Where have all the students gone?

William Deresiewicz:

What's going on? Three things, to judge from their absence from Graff's history, that have never happened before. First, the number of students studying English literature appears to be in a steep, prolonged and apparently irreversible decline. In the past ten years, my department has gone from about 120 majors a year to about ninety a year. Fewer students mean fewer professors; during the same time, we've gone from about fifty-five full-time faculty positions to about forty-five. Student priorities are shifting to more "practical" majors like economics; university priorities are shifting to the sciences, which bring in a lot more money.
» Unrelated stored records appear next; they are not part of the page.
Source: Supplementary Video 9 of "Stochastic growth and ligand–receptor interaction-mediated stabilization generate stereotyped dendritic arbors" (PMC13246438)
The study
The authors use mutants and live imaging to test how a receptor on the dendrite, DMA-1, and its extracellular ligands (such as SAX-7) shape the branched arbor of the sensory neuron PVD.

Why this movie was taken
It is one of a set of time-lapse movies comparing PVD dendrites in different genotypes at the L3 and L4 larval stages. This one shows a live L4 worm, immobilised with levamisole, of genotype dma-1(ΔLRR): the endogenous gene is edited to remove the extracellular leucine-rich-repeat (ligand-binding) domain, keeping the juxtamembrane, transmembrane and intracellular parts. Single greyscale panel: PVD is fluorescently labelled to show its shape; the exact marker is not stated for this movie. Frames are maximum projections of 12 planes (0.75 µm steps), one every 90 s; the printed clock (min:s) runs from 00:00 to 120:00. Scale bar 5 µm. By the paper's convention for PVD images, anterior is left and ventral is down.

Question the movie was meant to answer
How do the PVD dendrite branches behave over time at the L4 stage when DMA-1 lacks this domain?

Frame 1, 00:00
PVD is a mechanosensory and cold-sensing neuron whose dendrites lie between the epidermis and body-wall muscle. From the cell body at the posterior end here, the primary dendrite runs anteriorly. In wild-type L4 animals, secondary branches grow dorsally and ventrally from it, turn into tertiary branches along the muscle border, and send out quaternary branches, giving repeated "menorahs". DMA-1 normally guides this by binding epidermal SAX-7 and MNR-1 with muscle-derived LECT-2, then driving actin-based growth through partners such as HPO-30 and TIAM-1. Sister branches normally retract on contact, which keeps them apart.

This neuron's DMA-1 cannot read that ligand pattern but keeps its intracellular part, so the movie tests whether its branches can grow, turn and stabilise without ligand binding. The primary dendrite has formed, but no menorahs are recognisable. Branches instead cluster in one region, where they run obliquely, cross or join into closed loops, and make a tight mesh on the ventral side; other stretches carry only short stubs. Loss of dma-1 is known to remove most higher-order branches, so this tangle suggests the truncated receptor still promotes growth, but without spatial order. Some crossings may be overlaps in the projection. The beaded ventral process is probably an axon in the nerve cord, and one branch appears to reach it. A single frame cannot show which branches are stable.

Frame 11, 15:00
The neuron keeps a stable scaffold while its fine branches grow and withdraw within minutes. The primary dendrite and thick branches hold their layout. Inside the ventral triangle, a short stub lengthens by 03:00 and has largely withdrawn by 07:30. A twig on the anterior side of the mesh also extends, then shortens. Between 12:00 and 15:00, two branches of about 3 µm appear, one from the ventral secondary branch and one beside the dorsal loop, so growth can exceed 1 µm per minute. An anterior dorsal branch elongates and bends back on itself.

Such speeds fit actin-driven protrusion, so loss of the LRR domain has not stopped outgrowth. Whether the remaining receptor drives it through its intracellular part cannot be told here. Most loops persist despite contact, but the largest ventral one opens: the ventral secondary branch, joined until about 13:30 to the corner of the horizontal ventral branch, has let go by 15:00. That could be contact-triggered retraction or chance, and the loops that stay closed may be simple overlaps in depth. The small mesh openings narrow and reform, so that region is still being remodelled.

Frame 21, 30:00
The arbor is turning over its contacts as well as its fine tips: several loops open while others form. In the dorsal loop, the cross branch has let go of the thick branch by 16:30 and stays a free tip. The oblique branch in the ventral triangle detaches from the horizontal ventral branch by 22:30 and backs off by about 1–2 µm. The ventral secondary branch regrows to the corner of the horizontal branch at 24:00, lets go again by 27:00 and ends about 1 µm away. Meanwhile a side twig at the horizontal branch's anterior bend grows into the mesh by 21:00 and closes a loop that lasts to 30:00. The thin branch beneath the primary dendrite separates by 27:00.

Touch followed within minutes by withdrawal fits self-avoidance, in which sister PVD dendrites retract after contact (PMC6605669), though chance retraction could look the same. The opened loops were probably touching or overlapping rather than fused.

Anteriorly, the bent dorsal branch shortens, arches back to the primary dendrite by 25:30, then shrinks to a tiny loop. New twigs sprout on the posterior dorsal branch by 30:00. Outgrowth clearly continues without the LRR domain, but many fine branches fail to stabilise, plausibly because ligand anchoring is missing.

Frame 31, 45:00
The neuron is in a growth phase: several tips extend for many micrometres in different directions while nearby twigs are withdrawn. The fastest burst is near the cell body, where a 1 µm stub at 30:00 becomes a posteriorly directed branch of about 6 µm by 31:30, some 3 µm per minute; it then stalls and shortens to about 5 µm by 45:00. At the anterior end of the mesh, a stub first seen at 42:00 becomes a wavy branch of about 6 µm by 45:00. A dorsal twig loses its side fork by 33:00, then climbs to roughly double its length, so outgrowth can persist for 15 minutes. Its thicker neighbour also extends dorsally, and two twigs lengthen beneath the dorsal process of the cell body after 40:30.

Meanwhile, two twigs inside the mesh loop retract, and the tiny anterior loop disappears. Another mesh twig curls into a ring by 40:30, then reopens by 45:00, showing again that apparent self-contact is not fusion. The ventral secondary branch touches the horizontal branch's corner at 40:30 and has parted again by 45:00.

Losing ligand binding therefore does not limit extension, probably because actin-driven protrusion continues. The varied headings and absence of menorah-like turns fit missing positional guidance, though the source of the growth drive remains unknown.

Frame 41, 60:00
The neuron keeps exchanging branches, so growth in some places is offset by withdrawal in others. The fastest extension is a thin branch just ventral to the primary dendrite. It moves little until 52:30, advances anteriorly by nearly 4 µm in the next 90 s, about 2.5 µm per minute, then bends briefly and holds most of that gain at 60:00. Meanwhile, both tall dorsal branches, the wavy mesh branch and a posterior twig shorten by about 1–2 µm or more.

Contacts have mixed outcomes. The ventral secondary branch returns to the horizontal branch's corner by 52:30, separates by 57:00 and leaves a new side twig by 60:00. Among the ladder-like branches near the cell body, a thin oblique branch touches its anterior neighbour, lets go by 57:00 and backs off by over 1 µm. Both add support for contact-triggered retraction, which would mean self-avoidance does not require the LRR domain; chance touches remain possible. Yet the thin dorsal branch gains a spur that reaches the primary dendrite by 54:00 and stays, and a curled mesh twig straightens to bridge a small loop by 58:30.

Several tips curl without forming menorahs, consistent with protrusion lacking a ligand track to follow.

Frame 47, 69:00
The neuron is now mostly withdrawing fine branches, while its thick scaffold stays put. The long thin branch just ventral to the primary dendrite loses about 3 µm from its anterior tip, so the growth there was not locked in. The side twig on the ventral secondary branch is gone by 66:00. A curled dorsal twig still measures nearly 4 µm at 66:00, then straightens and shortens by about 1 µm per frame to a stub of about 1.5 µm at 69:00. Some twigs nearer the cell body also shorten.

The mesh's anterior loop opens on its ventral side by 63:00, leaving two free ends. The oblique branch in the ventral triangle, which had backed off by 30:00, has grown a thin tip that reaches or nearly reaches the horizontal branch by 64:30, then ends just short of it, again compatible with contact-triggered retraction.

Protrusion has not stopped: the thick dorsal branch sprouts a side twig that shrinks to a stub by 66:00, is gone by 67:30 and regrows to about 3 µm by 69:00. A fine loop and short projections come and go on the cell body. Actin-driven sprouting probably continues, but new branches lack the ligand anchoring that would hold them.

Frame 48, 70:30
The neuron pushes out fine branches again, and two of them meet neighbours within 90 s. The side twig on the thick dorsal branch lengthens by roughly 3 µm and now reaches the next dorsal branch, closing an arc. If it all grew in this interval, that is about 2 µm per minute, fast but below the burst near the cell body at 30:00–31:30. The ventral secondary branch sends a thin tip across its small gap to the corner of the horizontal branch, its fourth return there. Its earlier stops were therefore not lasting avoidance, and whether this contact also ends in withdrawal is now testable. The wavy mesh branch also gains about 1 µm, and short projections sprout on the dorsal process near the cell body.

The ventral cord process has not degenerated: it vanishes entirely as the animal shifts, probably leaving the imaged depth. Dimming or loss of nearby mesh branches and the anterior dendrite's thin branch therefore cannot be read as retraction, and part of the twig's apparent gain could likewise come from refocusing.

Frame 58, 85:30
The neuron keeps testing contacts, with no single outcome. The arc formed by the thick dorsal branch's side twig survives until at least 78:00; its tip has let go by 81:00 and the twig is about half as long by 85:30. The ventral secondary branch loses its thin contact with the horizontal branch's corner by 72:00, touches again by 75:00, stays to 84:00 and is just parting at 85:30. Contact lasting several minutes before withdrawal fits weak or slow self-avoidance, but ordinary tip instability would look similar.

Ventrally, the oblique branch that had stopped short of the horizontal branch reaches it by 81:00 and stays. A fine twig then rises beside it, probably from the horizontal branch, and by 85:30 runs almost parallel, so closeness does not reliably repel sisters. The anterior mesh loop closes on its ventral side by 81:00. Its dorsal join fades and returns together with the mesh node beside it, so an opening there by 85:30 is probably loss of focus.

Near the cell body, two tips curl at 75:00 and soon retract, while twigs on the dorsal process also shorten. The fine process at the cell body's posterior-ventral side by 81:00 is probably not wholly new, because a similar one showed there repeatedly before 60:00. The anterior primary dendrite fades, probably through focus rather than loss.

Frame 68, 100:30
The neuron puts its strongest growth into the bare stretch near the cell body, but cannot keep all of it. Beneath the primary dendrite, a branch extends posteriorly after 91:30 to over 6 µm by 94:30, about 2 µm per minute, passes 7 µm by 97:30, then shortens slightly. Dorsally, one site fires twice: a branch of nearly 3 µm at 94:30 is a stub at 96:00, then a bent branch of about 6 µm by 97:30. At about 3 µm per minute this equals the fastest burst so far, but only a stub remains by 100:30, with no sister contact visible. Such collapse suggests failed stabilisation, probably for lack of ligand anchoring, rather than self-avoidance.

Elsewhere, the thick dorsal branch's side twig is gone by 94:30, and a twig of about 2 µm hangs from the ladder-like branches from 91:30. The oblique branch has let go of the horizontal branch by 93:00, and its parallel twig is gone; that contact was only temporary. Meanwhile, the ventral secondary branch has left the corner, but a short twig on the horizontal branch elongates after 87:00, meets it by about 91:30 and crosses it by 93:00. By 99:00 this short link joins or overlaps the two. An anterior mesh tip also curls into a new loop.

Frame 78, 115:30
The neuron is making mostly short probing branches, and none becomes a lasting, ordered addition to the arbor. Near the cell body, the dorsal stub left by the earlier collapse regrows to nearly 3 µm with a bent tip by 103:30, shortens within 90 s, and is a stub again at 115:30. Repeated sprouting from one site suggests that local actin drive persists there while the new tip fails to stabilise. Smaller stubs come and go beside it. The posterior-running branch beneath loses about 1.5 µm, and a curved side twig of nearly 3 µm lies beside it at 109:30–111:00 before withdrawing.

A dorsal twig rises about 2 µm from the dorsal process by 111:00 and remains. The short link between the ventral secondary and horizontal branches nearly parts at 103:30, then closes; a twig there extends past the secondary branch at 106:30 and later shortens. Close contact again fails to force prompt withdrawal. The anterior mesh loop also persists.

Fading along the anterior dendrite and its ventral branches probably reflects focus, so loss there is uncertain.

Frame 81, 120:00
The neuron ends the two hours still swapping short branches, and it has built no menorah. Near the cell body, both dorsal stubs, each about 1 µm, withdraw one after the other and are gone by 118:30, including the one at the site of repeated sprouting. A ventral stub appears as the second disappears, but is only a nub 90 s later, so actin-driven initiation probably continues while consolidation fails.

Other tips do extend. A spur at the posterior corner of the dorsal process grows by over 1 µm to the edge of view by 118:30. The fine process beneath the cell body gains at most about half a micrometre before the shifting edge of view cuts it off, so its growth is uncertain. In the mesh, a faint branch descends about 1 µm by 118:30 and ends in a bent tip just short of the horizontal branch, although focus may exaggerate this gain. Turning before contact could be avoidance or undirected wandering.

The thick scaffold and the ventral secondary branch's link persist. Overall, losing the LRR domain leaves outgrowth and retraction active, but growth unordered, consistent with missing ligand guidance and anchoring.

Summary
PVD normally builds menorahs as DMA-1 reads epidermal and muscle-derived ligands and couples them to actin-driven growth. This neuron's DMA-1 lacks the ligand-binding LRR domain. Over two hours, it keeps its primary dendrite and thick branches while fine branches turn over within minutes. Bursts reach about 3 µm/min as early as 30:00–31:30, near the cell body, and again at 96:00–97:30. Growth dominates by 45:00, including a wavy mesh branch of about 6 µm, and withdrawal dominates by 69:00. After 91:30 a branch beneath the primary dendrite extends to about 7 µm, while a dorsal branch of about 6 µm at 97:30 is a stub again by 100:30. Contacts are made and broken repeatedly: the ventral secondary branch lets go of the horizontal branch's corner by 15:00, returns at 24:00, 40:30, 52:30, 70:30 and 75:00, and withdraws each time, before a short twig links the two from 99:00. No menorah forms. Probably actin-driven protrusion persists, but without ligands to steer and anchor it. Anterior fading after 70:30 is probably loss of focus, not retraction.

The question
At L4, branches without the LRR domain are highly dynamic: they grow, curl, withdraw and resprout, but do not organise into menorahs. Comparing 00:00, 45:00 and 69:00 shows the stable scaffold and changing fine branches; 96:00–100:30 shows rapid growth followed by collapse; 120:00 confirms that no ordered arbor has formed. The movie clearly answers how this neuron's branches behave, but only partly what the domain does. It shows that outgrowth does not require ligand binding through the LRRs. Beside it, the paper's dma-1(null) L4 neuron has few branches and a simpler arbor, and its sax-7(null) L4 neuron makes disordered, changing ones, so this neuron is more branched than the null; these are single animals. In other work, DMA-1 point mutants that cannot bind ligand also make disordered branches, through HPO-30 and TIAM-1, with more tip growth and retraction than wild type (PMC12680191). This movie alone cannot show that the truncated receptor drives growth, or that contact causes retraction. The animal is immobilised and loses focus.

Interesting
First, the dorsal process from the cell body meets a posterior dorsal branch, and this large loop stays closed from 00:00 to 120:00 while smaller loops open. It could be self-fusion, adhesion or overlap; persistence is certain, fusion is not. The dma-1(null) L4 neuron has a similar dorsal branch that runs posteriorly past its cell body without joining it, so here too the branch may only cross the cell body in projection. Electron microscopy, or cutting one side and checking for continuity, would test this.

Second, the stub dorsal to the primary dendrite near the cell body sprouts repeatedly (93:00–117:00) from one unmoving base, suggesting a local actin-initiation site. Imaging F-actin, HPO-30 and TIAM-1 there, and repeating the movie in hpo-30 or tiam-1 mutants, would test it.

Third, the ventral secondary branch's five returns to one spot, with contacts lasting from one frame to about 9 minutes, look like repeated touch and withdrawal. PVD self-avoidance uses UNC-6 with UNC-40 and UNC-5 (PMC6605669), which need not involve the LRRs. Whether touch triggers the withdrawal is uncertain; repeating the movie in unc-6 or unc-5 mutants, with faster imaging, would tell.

In our new consumer-oriented model of higher education, schools compete for students, but so do departments within schools. The bleaker it looks for English departments, the more desperate they become to attract attention.

It would probably be more helpful if we had this discussion while referring to the relevant statistics:

1.  All bachelor's degrees, 2005-06
2.  All bachelor's degrees, 1970-71 through 2005-06 (selected years)
3.  Same date, discipline division (selected years)
4.  Total number of degrees, 1969-70 through 2005-06
5.  Degrees in English, 1949-50 through 2005-06 (selected years)

As the ADE reported (PDF), raw numbers are actually trending upward.  It's the % of degrees in relation to all degrees awarded, however, that has been dropping consistently since the early 90s--"from 4.7% to 3.7%" of the total.  One has to consider degrees in relationship to the # of degrees awarded at the overall institution, within the institutional class, and so forth.   Moreover, to really understand what's going on, we probably need breakdowns according to the Carnegie Classifications and geography, at the very least. Anecdotal data about declines in some departments' enrollments can thus be easily offset with increases at others (in fact, my own department's enrollment has been increasing steadily for the past few years; we're the third-largest major on campus, last time I checked).  So it's "market share," as the ADE puts it, that is the pink elephant in the room, not a decline in the raw number of majors (since that is not, in fact, actually happening).  A slight distinction, but some precision would be of use in this argument.